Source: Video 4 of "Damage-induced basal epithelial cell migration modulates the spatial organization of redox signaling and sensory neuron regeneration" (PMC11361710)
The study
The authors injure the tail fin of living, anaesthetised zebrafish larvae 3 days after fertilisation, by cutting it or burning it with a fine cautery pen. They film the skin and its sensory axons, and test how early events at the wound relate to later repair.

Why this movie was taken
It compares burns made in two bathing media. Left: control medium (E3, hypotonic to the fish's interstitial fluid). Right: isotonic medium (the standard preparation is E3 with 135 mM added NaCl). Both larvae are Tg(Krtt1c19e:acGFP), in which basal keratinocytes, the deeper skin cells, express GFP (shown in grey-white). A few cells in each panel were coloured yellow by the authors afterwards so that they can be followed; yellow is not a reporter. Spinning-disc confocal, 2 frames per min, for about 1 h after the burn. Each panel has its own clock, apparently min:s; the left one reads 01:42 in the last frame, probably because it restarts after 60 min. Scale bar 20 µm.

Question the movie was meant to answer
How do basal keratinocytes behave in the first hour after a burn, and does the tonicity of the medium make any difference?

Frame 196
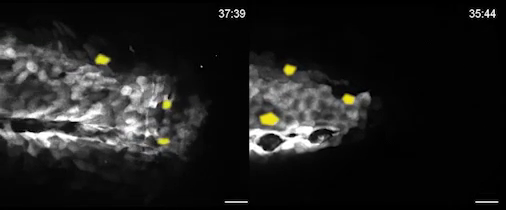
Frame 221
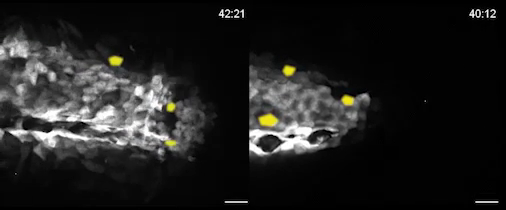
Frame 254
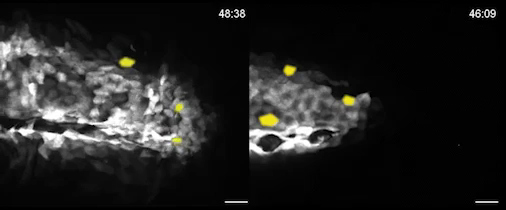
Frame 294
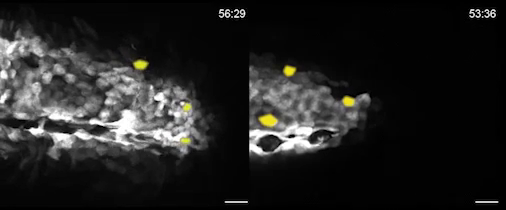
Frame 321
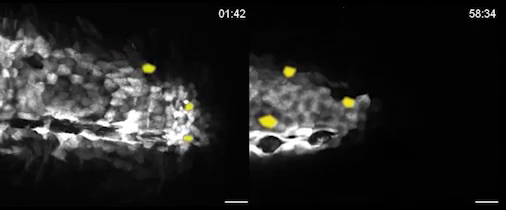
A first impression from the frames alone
A second transverse line appears roughly 10-12 µm proximal to the standing one and parallel to it. Seen: from about frame 284-293 the tissue behind the wound shows two thin, parallel lines across the flow, bounding a strip of dim tissue. Both are still present at frames 302, 311 and 321. The distal one stands where the first line stood from about frame 138. The proximal one is new, lies just below the rear followed cell, and stays nearly put while cells advance. Spacing, read against the scale bar, is about 10-12 µm. My earlier notes treat the line as single. Inference: a second, spaced line would fit a compressed layer that wrinkles progressively away from the wound, for example periderm or basement membrane buckled by the crowding sheet. A single step at a burn edge would not predict it. Alternatives are the two sides of one widening groove, or edges of overlapping cells.

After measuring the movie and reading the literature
Two late lines border one older strip
In one burned fish fin, two lines across the flowing skin are real, but the one nearer the body was already there, on and off, from about 26 minutes after filming began, so they look like the two sides of one dim strip and not like a new wrinkle; what the strip is remains untested.

What is missing comes first. These are flat projections of one burned larva, so whether the lines mark a fold cannot be tested, and no control reaches the same place.

After a burn in hypotonic medium the basal skin sheet streams toward the wound. The first reader saw two thin lines across the flow near the end and read the proximal one as a new wrinkle. The lines are there in unfiltered frames, 13 µm apart in the upper fin over frames 292-322, with drift below 2 px. Tested by the velocity at which each feature is sharpest, the distal line stands still in 10 of 10 window-band tests, the proximal line in 7 of 10, and upstream tissue in 2 of 30.

The proximal line is not new. It appears with the dark strip and the distal line at about frame 135-145, around 26 minutes, and exceeds the strongest upstream feature about twofold in frames 140-184. It is weak and intermittent: at a fixed tilt it stands above upstream texture at 13 of 24 time points in the upper fin and 16 of 24 in the lower, and at 0 of 8 late points in the upper fin, where a different tilt is needed to bring it out. In three of ten tests it moves. No third stationary line persists. Progressive wrinkling is therefore not supported.

The better reading is one strip with two edges (60%). The rival is a single step, such as the burn margin, where cells stack and lend intermittent borders (30%). Early on, 6 of 13 reliably tracked patches crossed both edges; later, 0 of 89 did, many ending at the proximal line or inside the strip. Either cells stall or dip there, or the tracker locks on to the lines. Two patches near the distal line moved with the tissue.

Support from other larvae is thin. Video 1's burned larva has one dark slot that opens later, is wider, and clearly holds position in part of its length only; it is visible in Fig. 3A. The other burned larva with this label, in Fig. 3 supplement 1, shows no paired lines at the stills given. Videos 2 and 3 were not measured.

The source text in the passages read does not mention it. The nearest paper opened is the source itself; limited searches found no report of a standing strip. What remains as new is a measured, two-edged strip in one larva, cause unknown. An x-z reslice of the original stack would decide.

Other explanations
(1) Progressive wrinkling, with a new line added proximally: about 10%. For: two lines at the end. Against: the proximal line exists from about frame 140; no third stationary line (2 of 30 upstream tests near zero velocity, neither persisting).
(2) A step in the substrate or the burn margin, or cells stacking at one fixed line, the proximal line being intermittent cell borders: about 30%. For: proximal intermittency, bright cells piling up, patches ending there. Against: near-zero proximal velocity in 7 of 10 tests. Not excluded.
(3) Overlap of the fin's two epidermal faces in the projection: cannot be excluded, and could produce either pattern.
(4) Edge of the mounting device (zWEDGI) or optics: about 5%. Against: tissue covered the place by about frame 100 without a line; the distal line later changed tilt (0.20-0.23 to about 0.1).
(5) Drift, saturation, repeated frames, filter ringing: about 3%. A debris fleck was still after frame 132, but two other flecks tracked in that call moved with the tissue (one track with a near-zero match score), so flecks are only partial evidence. Clipping 3.3%. Lines are visible unfiltered.

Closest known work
Nearest opened: PMC11361710 (source; passages and figures). Same larva and flow, and Fig. 3A shows a dark slot in another burned larva; left as new are only the measurement and the two-edge reading.
PMC3527495 (opened in passages): after amputation, contraction with an actomyosin cable at the leading edge; that is the edge itself, not a strip behind the front, and not a burn.
PMC7721437 (opened in passages): basal cells migrate and the superficial layer contracts after tail wounds; no standing strip in the passages read.
PMC5790375 (opened in passages): burns remove collagen fibres next to the wound, at 24 h; a possible substrate difference.
PMC6602581 (keyword passages only): uninformative.
PMC11023313 (search opening only): isotonic medium after burns; no furrow in the opening.

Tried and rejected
Narrowed from my first version: 'cells flow through the strip throughout' is withdrawn (6 of 13 early, 0 of 89 later); 'Figs 3A and 5A show it' is reduced to a slot in another larva and a faint distal feature. Video 1 differs from this movie: onset 37-40 min against about 26, edges 15-22 µm apart against 9-13.5. In its four bands the trough stayed at 416-422 (frames 114-162) at y115-125, was about 418-421 at y130-140, and jumped between 411 and 435 in the two bands at y85-110; patches placed at the slot moved 12-16 µm, and upstream tracks had match scores of only 0.27-0.55. Per-frame peak picking was noisy for the proximal line. The ridge and velocity methods recover the obvious distal line in all windows. Gain-boosted early frames show flecks but no line. No formal significance test.

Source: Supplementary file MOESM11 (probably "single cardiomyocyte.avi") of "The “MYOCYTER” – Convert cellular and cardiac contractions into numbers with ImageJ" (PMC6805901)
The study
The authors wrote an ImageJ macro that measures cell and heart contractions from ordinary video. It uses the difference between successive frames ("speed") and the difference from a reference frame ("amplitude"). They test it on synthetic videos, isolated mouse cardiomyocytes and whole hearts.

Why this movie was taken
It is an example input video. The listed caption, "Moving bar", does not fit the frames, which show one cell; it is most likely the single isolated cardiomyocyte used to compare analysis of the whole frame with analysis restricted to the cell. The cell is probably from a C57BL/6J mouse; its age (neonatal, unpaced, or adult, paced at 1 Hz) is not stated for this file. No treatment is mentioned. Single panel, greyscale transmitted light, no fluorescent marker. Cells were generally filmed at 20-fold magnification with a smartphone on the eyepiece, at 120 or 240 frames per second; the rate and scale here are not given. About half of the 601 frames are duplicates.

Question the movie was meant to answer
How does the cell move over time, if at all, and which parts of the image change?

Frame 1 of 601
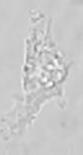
This is a single isolated heart muscle cell, attached to its dish by a thick central body and thin, tapering extensions at both ends. Its irregular, spread outline, unlike the brick-like rod of a freshly isolated adult cell, suggests a neonatal myocyte in culture, which would beat unpaced, though the file does not state the age. The granules crowded in the thick body refract light strongly and are probably lipid droplets, vesicles or mitochondria clustered near the nucleus; neither a nucleus nor sarcomere striations can be resolved here.

In cardiomyocytes generally, an action potential opens L-type calcium channels, the entering calcium triggers release from the sarcoplasmic reticulum through ryanodine receptors, and calcium bound to troponin lets myosin pull on actin. Relaxation follows as SERCA and the sodium-calcium exchanger clear the calcium. Because adhesions anchor the edges, a beat should drag the granules inward more than it shortens the whole cell. The granules therefore serve as natural markers of contraction, and the movie asks where and when they move.

The cell looks intact and still adherent, with extended processes and no obvious blebbing. One frame cannot show whether it is resting or mid-beat, so I take this as a provisional reference position.

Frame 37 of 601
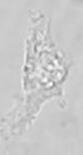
The cell stays mechanically quiet through most of this interval: the granules in the thick body keep their spacing, and the anchored edges and both tapering extensions hold their positions to frame 35. This fits a myocyte resting between beats, with cytosolic calcium probably low and few myosin heads pulling on actin, though calcium is not measured here. It supports frame 1 as a resting reference, because a cell caught in mid-beat should have relaxed and its granules drifted outward. A sustained contracture would look equally still, so stillness alone does not prove diastole.

In the latest frame the granules make a slight shift toward the lower process while the tip of that process stays put. The shift is small but stands clearly above the scatter of the preceding rest, and it runs the same way across the body, so it is probably the onset of a contraction, with calcium just beginning to recruit myosin. How far it develops cannot be judged from one frame.

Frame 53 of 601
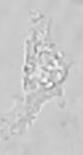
The myocyte completes its first beat, so its earlier stillness was rest rather than contracture or failure to contract. By frame 39 to 40 the narrow upper extension has been pulled strongly toward the thick body, whose granules shift toward the lower process and partly change focus as the body rounds, while a faint bulge appears on its free side. Shortening at nearly constant volume would push cytoplasm sideways and thicken the cell.

The lower process is drawn only slightly toward the body, by about a tenth of the upper tip's travel, so it is probably the firmer anchor. The upper tip moves more than the granules, and the lowest granules least, so the pull converges on the junction between body and lower process. This differs from my expectation of two anchored ends.

Shortening starts at about frame 37 and peaks near 43. It is still strong at 45, half reversed by 47, and about a tenth remains at 53. Relaxation therefore takes roughly two to three times as long as shortening. This asymmetry fits fast calcium release and myosin activation, then slower calcium removal and elastic recoil, probably helped by titin and the stretched adhesions. The granules' near return to their starting arrangement indicates reversible contraction rather than migration. A single beat cannot show whether the trigger was spontaneous or paced.

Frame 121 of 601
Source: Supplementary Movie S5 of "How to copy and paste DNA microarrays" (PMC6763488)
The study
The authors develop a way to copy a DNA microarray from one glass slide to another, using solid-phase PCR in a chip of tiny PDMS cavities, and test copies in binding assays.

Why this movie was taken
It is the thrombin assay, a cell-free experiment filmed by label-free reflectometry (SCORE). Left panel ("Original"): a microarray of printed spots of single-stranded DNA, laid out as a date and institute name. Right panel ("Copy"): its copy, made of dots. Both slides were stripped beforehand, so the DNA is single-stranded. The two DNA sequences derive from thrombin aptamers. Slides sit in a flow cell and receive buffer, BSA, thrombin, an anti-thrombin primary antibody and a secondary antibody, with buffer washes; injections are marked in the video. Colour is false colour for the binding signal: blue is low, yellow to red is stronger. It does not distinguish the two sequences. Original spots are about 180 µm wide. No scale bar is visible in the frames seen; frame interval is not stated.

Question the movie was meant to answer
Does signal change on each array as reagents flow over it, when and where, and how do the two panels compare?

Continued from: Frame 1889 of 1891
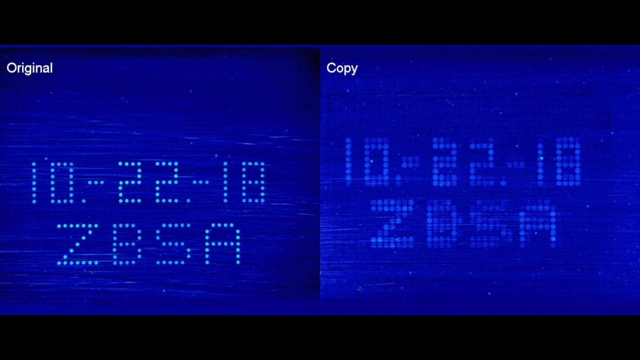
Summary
Single-stranded DNA tethered to each slide should fold into thrombin aptamers, and each captured protein becomes a platform for the next. The original's printed strands gain a layer from the first frames, before the thrombin label, and peak near frame 261. They then release thrombin while the label is still on, down to 30–40% by frame 809. The copy's strands respond from about frame 100, weakly and mainly in "10", "18" and "B" (frame 309), and sink to the edge of detection in the wash (frame 937). Primary antibody builds clearly on both arrays (frame 1177). In the wash it stays on the original, while the copy loses about a fifth to a quarter and keeps the rest (frame 1445). Secondary antibody adds another layer (frame 1693) that persists to frame 1889. Brief dips at each slide's margins most likely mark its own flow switches. They are spaced about 300, 600, 300, 200 and 300 frames, matching the step lengths in seconds of a related protocol [PMC7113318], so one frame is probably about one second. The original's switches come 80–110 frames before the copy's, so the panels are not synchronous and the labels fit the copy better.

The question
Signal does change on both arrays, along the DNA layout. Thrombin gives a weak rise that largely washes out (frames 309, 573 and 937). Primary antibody gives a clear rise (frame 1177) and secondary antibody another (frames 1693 and 1889). The copy reproduces the date and "ZBSA", with thicker strokes, an uneven layer and about 30% of the original's signal after primary antibody. It appears later because its reagents arrive later, and its antibody rises take about as long. The movie answers when, where and how the panels compare for the antibody steps and for thrombin on the original, and only weakly for thrombin on the copy. It does not prove thrombin-specific capture, because there is no thrombin-free control. BSA blocking was probably done before the movie.

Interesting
1. On the original, "22", "Z" and "A" keep more thrombin in the wash (about 39% against 30%), carry more primary antibody and lose none of it, while "10", "18", "B" and "S" keep less and lose about 4% (frames 937, 1241 and 1445). These two groups may be the two aptamer sequences. In other work a 15-mer aptamer binds thrombin with nanomolar and a 29-mer with subnanomolar affinity [PMC3231252]. Fairly sure of the grouping, unsure of the cause, since DNA density could differ too. Labelled complementary probes for each sequence would test it.

2. Secondary antibody adds nearly the same signal per dot on both slides, although the copy holds only about a quarter as much washed primary antibody (frames 1445 and 1889). Crowding on dense printed spots may limit secondary binding; a display that is not proportional to mass would look similar. Moderate confidence in the ratio, low in the cause. A dilution series of printed DNA would test it.

3. On the copy, "22", "Z" and "A" barely respond to thrombin yet gain clear antibody layers (frames 309 and 1177). In the companion dCas9 movie the copied "10", "18" and "B" are also strongest, so copied DNA may simply be denser there. A small, tightly held thrombin layer probably explains the antibody signal elsewhere, but direct antibody–DNA sticking would look similar. Moderate confidence. Omitting thrombin, scrambling the aptamers and replacing potassium with lithium would separate these explanations.

____

# The task:
Pull out all lines from the entries above in which the word "sensory" appears.

# Answer to the problem:
Source: Video 4 of "Damage-induced basal epithelial cell migration modulates the spatial organization of redox signaling and sensory neuron regeneration" (PMC11361710)
The authors injure the tail fin of living, anaesthetised zebrafish larvae 3 days after fertilisation, by cutting it or burning it with a fine cautery pen. They film the skin and its sensory axons, and test how early events at the wound relate to later repair.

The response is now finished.